◆ WHAT NEEDS TO BE DONE: Here is the task for the records below: repeat exactly the lines from the one with "deficiency-induced SKA3 promotes" to the one with "Continued from: Frame 79 of 96", both included, and nothing else.

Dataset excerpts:
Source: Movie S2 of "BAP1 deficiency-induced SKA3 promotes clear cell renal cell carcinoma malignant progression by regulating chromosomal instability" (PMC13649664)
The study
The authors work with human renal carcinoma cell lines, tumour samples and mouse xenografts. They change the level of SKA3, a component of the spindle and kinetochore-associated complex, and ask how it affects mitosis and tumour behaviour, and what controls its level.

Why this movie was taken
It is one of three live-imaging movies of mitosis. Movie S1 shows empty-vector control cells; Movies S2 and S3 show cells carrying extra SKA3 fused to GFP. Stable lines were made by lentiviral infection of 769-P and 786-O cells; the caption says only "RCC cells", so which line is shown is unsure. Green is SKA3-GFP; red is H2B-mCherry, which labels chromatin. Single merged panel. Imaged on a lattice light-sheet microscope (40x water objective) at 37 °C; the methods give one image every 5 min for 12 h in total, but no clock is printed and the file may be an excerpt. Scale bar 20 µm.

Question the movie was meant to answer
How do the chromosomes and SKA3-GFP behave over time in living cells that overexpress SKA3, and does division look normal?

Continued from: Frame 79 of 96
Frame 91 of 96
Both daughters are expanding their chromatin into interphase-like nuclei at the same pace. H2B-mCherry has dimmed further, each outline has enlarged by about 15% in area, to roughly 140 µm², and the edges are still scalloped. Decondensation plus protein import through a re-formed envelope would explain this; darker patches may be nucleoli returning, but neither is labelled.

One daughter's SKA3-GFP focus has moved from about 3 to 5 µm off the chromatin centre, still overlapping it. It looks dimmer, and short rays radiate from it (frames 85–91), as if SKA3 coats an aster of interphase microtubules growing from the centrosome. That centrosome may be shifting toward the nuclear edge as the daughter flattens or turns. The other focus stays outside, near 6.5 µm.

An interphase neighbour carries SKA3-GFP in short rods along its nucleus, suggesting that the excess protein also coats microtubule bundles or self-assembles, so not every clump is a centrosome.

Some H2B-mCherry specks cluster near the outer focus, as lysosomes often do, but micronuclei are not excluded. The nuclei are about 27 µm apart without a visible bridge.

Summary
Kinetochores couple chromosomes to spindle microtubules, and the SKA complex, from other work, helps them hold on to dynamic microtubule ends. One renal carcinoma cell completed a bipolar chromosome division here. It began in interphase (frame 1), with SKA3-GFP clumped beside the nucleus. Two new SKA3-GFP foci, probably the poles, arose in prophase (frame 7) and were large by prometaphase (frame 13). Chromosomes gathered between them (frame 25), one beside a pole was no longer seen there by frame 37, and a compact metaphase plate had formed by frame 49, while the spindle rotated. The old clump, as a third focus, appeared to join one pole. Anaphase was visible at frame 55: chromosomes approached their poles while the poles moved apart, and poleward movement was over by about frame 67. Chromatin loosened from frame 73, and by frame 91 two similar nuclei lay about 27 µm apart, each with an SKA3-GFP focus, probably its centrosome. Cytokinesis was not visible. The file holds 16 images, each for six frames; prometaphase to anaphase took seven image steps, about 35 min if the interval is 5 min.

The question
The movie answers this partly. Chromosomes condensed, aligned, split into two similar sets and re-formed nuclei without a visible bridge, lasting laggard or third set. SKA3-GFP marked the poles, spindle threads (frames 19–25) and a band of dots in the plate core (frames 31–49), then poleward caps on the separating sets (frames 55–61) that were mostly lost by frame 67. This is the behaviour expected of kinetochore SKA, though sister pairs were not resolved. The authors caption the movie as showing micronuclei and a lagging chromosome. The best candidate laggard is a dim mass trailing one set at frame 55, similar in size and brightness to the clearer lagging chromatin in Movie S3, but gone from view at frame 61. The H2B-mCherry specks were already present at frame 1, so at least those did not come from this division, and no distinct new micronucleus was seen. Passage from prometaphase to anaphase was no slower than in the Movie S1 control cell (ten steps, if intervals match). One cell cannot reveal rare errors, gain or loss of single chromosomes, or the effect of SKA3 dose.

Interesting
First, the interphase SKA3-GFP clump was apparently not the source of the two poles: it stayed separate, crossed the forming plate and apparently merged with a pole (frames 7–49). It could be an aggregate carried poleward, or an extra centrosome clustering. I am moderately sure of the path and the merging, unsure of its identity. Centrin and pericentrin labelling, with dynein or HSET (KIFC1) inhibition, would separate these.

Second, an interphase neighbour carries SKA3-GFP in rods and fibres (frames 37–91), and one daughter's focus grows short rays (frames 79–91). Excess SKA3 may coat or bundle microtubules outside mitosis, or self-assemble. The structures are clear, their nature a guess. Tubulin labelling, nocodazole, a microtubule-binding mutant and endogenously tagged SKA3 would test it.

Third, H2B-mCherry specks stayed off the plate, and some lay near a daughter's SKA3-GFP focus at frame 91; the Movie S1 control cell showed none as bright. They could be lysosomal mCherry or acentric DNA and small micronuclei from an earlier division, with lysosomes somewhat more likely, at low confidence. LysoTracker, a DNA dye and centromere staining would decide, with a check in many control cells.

---

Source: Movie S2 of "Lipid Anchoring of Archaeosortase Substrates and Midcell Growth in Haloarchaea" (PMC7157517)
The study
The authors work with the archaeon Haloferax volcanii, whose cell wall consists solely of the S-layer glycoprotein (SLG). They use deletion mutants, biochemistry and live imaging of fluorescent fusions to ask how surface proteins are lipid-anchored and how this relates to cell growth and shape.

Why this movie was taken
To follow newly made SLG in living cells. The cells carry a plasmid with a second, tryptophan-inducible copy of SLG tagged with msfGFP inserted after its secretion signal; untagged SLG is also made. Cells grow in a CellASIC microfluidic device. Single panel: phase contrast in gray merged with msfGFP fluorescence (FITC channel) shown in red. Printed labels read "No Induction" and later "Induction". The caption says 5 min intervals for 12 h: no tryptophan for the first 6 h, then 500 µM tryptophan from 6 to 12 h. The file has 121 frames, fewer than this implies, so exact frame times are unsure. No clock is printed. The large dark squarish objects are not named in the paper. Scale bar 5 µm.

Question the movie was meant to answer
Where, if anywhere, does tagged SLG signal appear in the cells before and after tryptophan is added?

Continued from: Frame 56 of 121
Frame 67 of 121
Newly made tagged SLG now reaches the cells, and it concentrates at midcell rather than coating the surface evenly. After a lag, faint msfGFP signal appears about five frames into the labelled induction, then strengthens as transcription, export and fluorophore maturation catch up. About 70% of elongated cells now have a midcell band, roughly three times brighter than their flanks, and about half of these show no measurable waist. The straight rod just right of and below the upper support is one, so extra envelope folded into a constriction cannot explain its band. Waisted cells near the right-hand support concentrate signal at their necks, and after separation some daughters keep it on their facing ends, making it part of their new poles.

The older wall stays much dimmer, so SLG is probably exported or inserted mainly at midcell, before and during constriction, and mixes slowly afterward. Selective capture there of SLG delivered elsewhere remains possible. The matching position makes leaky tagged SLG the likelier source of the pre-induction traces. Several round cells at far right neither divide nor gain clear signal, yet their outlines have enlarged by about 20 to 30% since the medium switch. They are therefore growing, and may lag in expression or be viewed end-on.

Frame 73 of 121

--

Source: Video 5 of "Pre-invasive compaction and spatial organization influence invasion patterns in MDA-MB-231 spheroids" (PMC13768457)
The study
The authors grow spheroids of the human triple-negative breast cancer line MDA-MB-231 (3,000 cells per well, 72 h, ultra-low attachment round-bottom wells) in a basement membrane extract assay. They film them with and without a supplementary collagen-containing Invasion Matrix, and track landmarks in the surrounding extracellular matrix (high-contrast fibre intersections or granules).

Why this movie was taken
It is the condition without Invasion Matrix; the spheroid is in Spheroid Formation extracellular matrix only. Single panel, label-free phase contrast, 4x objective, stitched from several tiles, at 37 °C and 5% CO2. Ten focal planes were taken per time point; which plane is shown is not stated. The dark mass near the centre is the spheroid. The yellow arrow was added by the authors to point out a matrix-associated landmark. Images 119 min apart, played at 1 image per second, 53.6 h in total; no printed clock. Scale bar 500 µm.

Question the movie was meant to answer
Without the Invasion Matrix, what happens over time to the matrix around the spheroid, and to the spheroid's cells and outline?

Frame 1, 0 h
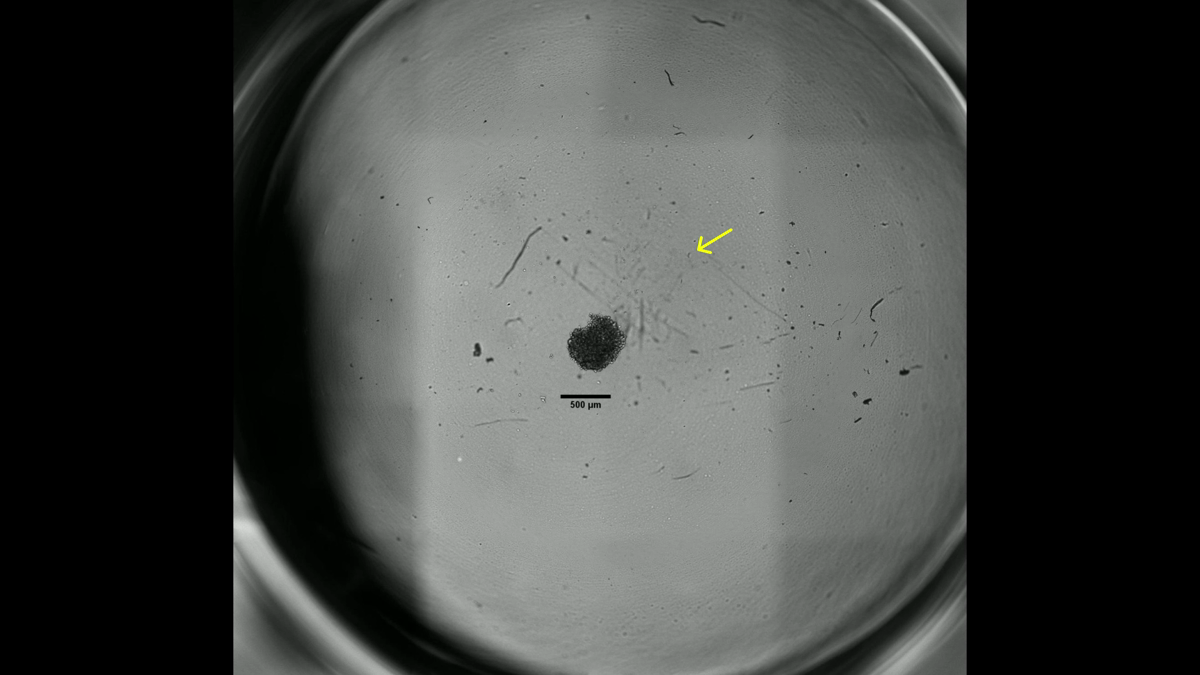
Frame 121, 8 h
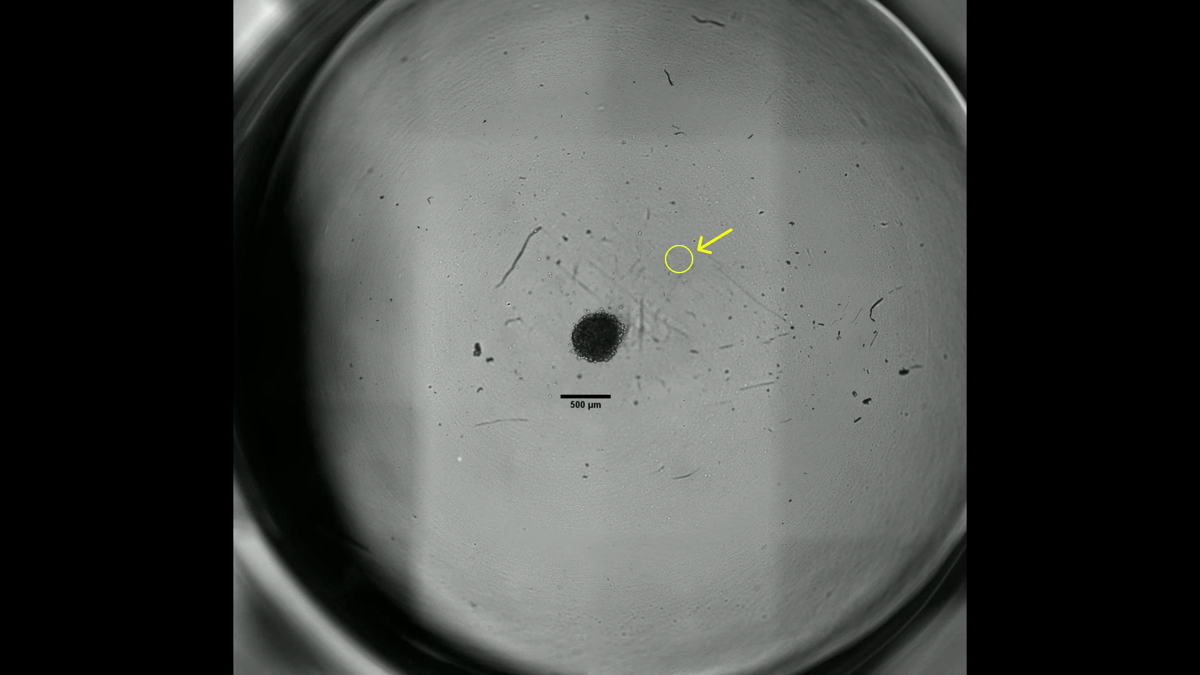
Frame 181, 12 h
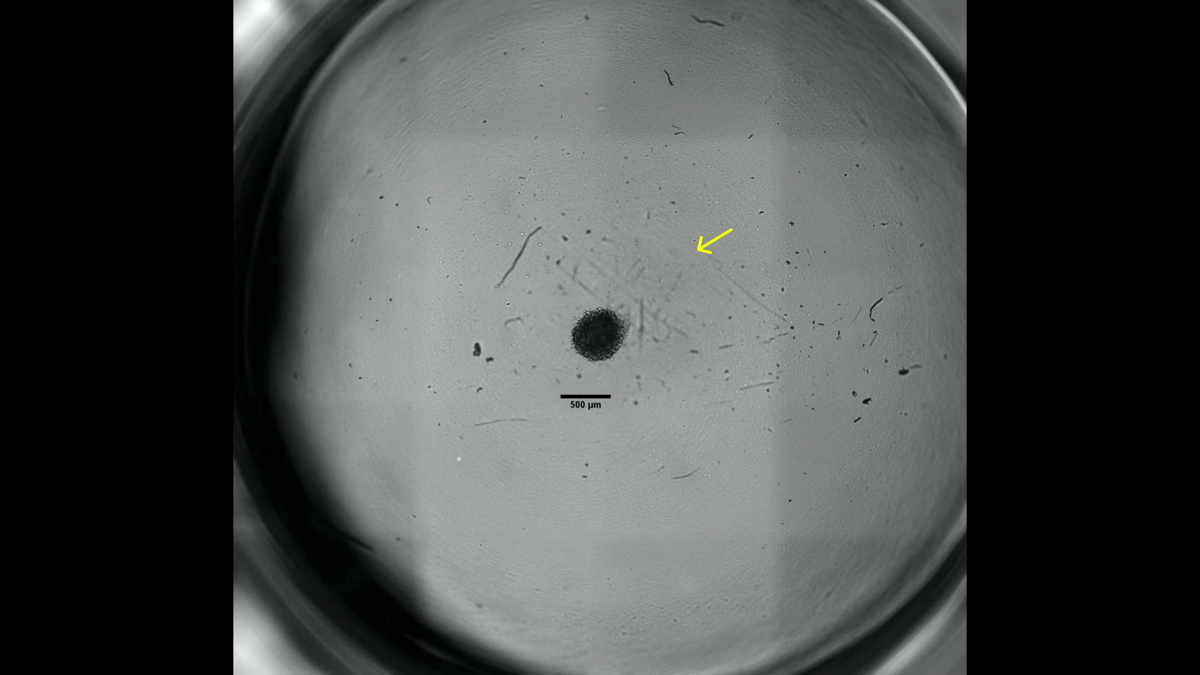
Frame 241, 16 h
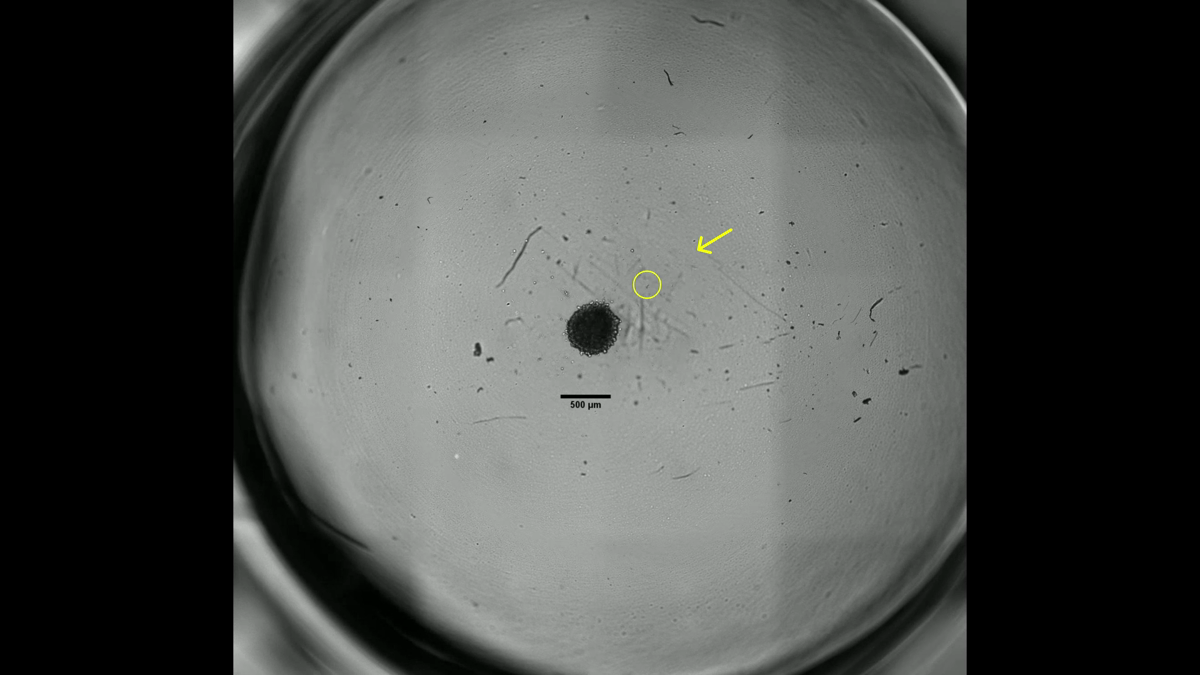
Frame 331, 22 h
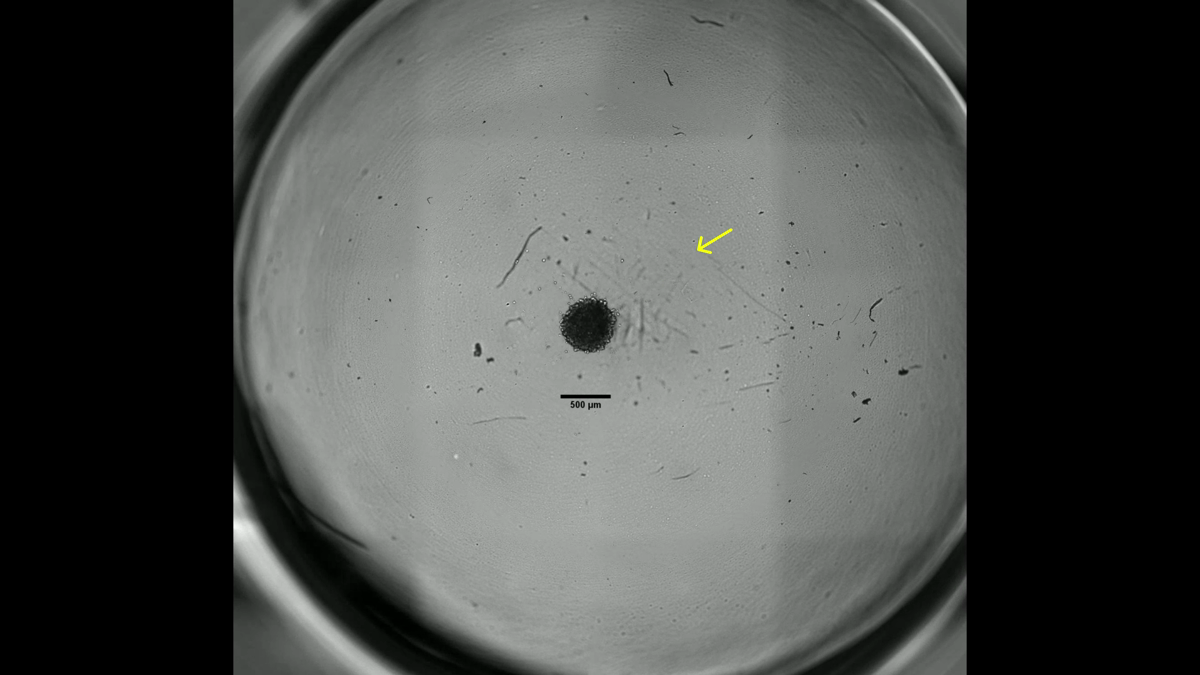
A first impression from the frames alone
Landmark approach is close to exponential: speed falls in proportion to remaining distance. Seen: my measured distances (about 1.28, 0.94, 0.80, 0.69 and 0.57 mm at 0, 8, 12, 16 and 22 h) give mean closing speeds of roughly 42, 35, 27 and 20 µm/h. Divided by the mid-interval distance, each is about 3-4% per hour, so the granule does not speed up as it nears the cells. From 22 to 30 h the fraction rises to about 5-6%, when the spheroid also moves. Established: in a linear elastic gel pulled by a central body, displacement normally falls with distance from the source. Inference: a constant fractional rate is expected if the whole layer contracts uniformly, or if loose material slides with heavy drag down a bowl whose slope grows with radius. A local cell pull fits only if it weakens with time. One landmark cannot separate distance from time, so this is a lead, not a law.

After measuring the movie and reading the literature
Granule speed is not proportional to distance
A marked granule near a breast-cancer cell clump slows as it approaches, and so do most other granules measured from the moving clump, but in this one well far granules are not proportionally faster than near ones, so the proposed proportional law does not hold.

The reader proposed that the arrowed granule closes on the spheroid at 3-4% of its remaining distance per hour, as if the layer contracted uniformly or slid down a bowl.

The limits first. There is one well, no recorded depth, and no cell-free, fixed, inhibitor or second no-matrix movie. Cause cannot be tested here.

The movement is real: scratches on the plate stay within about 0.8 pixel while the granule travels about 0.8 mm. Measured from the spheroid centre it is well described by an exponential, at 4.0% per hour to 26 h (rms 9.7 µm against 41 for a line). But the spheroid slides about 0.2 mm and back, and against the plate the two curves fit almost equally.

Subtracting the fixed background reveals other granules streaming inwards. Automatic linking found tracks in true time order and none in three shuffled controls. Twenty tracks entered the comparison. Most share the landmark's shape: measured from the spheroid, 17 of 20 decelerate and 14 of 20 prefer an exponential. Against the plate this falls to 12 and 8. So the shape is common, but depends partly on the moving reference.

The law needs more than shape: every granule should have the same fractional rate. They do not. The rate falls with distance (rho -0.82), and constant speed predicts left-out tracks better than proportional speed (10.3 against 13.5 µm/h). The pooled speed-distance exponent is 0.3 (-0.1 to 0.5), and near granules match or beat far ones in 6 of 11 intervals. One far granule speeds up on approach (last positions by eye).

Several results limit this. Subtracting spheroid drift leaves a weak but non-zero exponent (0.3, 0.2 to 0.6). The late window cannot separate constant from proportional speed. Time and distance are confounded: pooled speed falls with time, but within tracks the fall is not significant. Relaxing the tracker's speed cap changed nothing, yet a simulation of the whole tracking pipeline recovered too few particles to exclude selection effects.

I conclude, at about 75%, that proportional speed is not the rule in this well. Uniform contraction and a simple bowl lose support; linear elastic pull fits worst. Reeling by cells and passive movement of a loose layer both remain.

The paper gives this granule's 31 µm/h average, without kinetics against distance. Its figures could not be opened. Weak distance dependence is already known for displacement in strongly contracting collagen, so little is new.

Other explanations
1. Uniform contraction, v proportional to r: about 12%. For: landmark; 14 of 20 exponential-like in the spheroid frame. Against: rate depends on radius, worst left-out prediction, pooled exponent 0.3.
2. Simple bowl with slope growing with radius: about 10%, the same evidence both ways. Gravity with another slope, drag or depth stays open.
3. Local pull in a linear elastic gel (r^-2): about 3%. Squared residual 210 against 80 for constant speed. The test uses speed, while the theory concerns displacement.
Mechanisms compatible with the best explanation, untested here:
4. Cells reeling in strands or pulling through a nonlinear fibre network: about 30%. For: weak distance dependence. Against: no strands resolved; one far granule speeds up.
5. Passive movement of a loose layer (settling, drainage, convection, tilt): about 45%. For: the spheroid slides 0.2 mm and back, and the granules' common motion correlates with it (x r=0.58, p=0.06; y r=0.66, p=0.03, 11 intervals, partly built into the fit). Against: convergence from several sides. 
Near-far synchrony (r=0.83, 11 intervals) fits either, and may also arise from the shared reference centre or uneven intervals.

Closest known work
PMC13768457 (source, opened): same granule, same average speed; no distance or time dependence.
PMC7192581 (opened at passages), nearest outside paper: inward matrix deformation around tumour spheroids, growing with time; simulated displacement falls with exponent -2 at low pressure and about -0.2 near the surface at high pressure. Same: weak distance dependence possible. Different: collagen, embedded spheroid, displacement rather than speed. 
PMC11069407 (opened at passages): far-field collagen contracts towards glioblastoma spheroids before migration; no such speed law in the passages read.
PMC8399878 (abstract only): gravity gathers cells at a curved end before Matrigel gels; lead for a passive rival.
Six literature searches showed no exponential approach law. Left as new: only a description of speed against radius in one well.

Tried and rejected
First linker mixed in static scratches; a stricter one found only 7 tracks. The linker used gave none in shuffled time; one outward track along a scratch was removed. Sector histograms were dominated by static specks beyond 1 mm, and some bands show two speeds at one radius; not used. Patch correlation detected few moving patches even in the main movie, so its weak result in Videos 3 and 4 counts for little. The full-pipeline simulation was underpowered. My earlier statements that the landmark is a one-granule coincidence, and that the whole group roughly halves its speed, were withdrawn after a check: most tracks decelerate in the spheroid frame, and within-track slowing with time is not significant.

◆ TASK RESULT:
Source: Movie S2 of "BAP1 deficiency-induced SKA3 promotes clear cell renal cell carcinoma malignant progression by regulating chromosomal instability" (PMC13649664)
The study
The authors work with human renal carcinoma cell lines, tumour samples and mouse xenografts. They change the level of SKA3, a component of the spindle and kinetochore-associated complex, and ask how it affects mitosis and tumour behaviour, and what controls its level.

Why this movie was taken
It is one of three live-imaging movies of mitosis. Movie S1 shows empty-vector control cells; Movies S2 and S3 show cells carrying extra SKA3 fused to GFP. Stable lines were made by lentiviral infection of 769-P and 786-O cells; the caption says only "RCC cells", so which line is shown is unsure. Green is SKA3-GFP; red is H2B-mCherry, which labels chromatin. Single merged panel. Imaged on a lattice light-sheet microscope (40x water objective) at 37 °C; the methods give one image every 5 min for 12 h in total, but no clock is printed and the file may be an excerpt. Scale bar 20 µm.

Question the movie was meant to answer
How do the chromosomes and SKA3-GFP behave over time in living cells that overexpress SKA3, and does division look normal?

Continued from: Frame 79 of 96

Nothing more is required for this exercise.